直到達米安和索恩十六歲的某天,復活節剛過,阿爾弗雷德不知從哪兒搬來了幾箱煙花,他們在後花園放完了煙花,那天晚上布魯斯也在,他隔着窗戶便能看到三個孩子笑得開心的模樣。

    第二天,索恩揹着行李留了一張寫着‘旅行’紙條便離開了莊園,達米安對此並沒有任何表示,布魯斯第一反應便認爲是達米安和索恩吵架了,索恩出去散心。

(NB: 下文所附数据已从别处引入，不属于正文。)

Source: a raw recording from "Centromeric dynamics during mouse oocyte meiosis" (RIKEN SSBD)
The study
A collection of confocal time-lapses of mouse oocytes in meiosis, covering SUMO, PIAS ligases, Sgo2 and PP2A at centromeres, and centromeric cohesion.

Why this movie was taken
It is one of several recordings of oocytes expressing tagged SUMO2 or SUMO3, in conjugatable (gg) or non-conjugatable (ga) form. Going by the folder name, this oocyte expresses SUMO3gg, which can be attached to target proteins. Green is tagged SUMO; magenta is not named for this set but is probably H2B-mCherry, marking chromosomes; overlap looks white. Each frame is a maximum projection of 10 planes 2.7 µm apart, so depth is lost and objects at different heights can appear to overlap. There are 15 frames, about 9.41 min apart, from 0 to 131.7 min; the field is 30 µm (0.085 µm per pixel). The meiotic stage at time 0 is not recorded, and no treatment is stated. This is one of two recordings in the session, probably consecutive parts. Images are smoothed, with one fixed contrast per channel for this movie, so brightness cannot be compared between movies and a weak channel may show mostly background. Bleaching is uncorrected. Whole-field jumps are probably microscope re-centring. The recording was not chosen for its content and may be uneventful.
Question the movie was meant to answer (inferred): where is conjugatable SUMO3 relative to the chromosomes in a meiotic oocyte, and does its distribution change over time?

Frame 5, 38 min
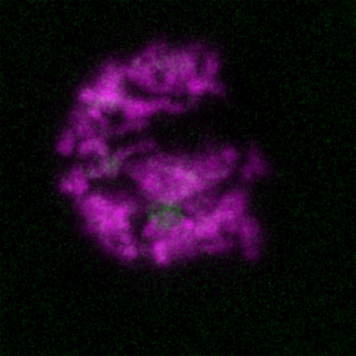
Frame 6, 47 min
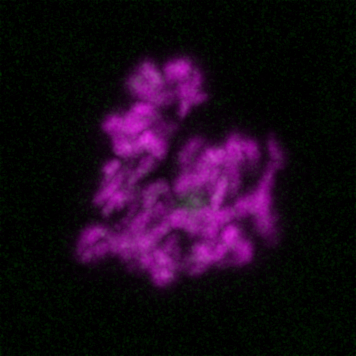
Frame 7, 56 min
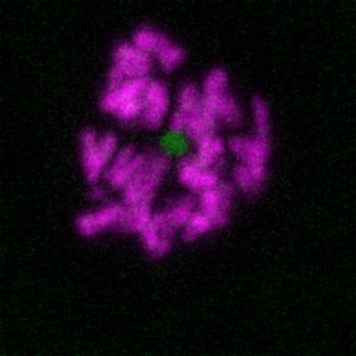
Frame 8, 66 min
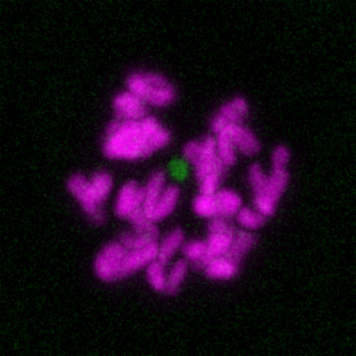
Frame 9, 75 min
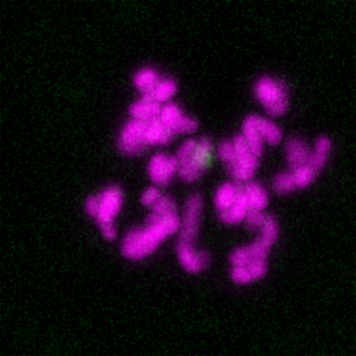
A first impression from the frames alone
A compact SUMO3 body survives envelope breakdown and shrinks steadily instead of dispersing. Seen: a hazy patch about 3 µm wide at 38 min is followed by a sharp round H2B-free body of about 2 µm at 56 min, which shrinks to below 1 µm by 132 min and remains distinct after chromosomal SUMO3 has faded. Its brightness fluctuates while its size falls. Inference: a dense conjugate-rich condensate or nucleolar remnant may lose material from its surface, with SUMO chains or SUMO-binding proteins helping it resist dissolution. The notes report that a non-conjugatable oocyte loses its patch within about 20 min, which fits a role for conjugation but rests on few cells.

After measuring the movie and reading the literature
One shrinking SUMO body after oocyte nucleus breakdown
In three of three mouse egg cells that could be followed, one main body rich in tagged, attachable SUMO2 or SUMO3 sat among the chromosomes after the nucleus broke down and shrank for over an hour; in the only egg cell examined with SUMO that cannot be attached to proteins, just a brief patch was seen.

What cannot be tested comes first. There is no nucleolar marker, endogenous SUMO stain, FRAP or 3D stack, and only one non-conjugatable oocyte was examined. The identity of the body and the role of conjugation are therefore inference.

What is seen is clear. When this oocyte's nuclear envelope breaks, one main SUMO3 body remains among the chromosomes. It is hazy at 38-47 min, sharp and H2B-low at 56 min, and its fitted width falls from 1.55 µm to 0.59 µm at 132 min, about 13 nm/min. In the second recording of this oocyte it is last detected in frame 5.

It is present in 3 of 3 evaluable conjugatable oocytes: this one, a second SUMO3gg and one SUMO2gg, shrinking at 10-13 nm/min. A fourth drifted out of view. The record is not perfectly clean: two foci in one L17 frame, a small second dot in L23, a plateau in L17, and chromosome signal over the spot in many frames of the repeats.

Images are maximum projections of planes 2.7 µm apart. This can cause flicker, overlap with chromosomes and wrong single widths, but not readily a steady fall in three oocytes. Bleaching cannot narrow the spot, though it may add to the fall in intensity. My amplitude-width test was partly circular and is withdrawn.

In 1 of 1 SUMO3ga oocyte there was only a one-frame patch, itself H2B-rich. Added spots of full size and amplitude were always found there; at a quarter amplitude many were missed. So a comparable body was absent, but contrast is set per movie, and loss of label cannot be told from loss of the body.

'Survives breakdown' is not shown. Bodies before breakdown could not be followed through it, and the lasting one appears at or beside the collapsed nucleolar rim. A nucleolar remnant is the best reading, about 50%; a surviving nuclear body or an overexpression condensate remain open. That chromosomal SUMO fades faster (half-times 13 and 35 min) was measured in one oocyte.

The source paper was not found. The nearest opened paper, PMC9194678, shows endogenous SUMO in growing-oocyte nucleoli and around chromosomes after resumption, in fixed cells. What is left as new is the live, measured shrinkage of one main body. Decisive tests: fibrillarin or nucleophosmin with endogenous SUMO2/3 one to two hours after breakdown, and a nucleolar marker live in more gg and ga oocytes.

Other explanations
1. Surviving pre-existing SUMO nuclear body (PML-client, speckle), about 25%. For: bright bodies before breakdown in 3 of 3 gg oocytes, and foci in the breakdown frame of two. Against: several before, one main body after; position by the nucleolar site; no trace through 9.4-min steps.
2. Condensate or aggregate of overexpressed tagged SUMO, about 17%. For: only exogenous SUMO was imaged. Against: regular dissolution in three oocytes; not seen in the one ga oocyte. Not excluded.
3. Projection, defocus, bleaching or scaling produces the shrinkage, about 3%. Coarse planes can make flicker and wrong single widths; they do not readily make a steady fall in three oocytes.
4. Chromosome, kinetochore or spindle-pole structure, about 5%. One main body, H2B-low when not overlapped, vanishes; no spindle marker.
These exclude one another. Separately, label leaving an unchanged body in ga is about as likely as true stabilisation by conjugation.

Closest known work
Nearest opened: PMC9194678. Same: endogenous SUMO2/3 with PML clients as dots in the nucleolus of growing mouse oocytes, SUMO on the heterochromatin rim and gathering around chromosomes after resumption. Differs: fixed cells; no body followed after breakdown in the passages read. Left as new: a single main tagged-SUMO2/3 body measured shrinking in live prometaphase I.
PMC8082495 (opened in part): fibrillarin-GFP fills the nucleolus with a few bright dots in SN oocytes; no remnant after breakdown in the passages read.
PMC4616058 (opened in part): SENP3 around chromosomes after GVBD, its loss lowers SUMO2/3 conjugates; no such body in the passages read.
PMC8138125 (opened in part): review of SUMO in condensates; concept only.
PMC4016838 (abstract only): live chromatin in mouse oocyte resumption, no SUMO.
PMC3322456 (ID read from a run-together reference): not in the open collection.

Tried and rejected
Automatic tracking in frame 5 picked chromosomal SUMO at (106,97) and was redone with a seed. The same tracker picked H2B-rich foci in L17 frames 5-6 (732, 892) and in L23 frame 7 (690), so those frames are left out of the trends. Fits from frame 6 of gg_1_L13 are noise. Intensity did not scale as diameter cubed (exponents 1.3-1.6); maximum projection makes this uninformative. The amplitude-width residual test is withdrawn as evidence, being partly circular. A link to one pre-breakdown body failed. L14 gave no usable late frames. ga_1_L9 and SUMO2gg L21 were not opened (limit of five), so the ga count stays at one.

    布魯斯非常清楚自家兩個小孩的那檔子事,布魯斯不支持也不反對,戀愛本就是自由的,布魯斯認爲自己尚且算是開明的父母。

    布魯斯明白達米安這熊孩子的性格,他們兩談戀愛,索恩一直都是忍讓和包容的那一方,任何東西都是有底線的,達米安肯定是觸碰到了索恩的底線,這才導致索恩離開散心。

    直到索恩半個月都沒有和家裏聯繫,布魯斯也沒有在哥譚查到任何索恩相關的信息,布魯斯這才詢問達米安,從達米安不太樂意的話語中得到了,他們已經分手的信息。

    索恩在外邊受傷了怎麼辦?惹上了不好處理的勢力又怎麼辦?

    布魯斯控制慾不允許索恩不在自己的掌控之下,這讓布魯斯想動用全球衛星查找索恩的蹤跡,這自然被阿福制止。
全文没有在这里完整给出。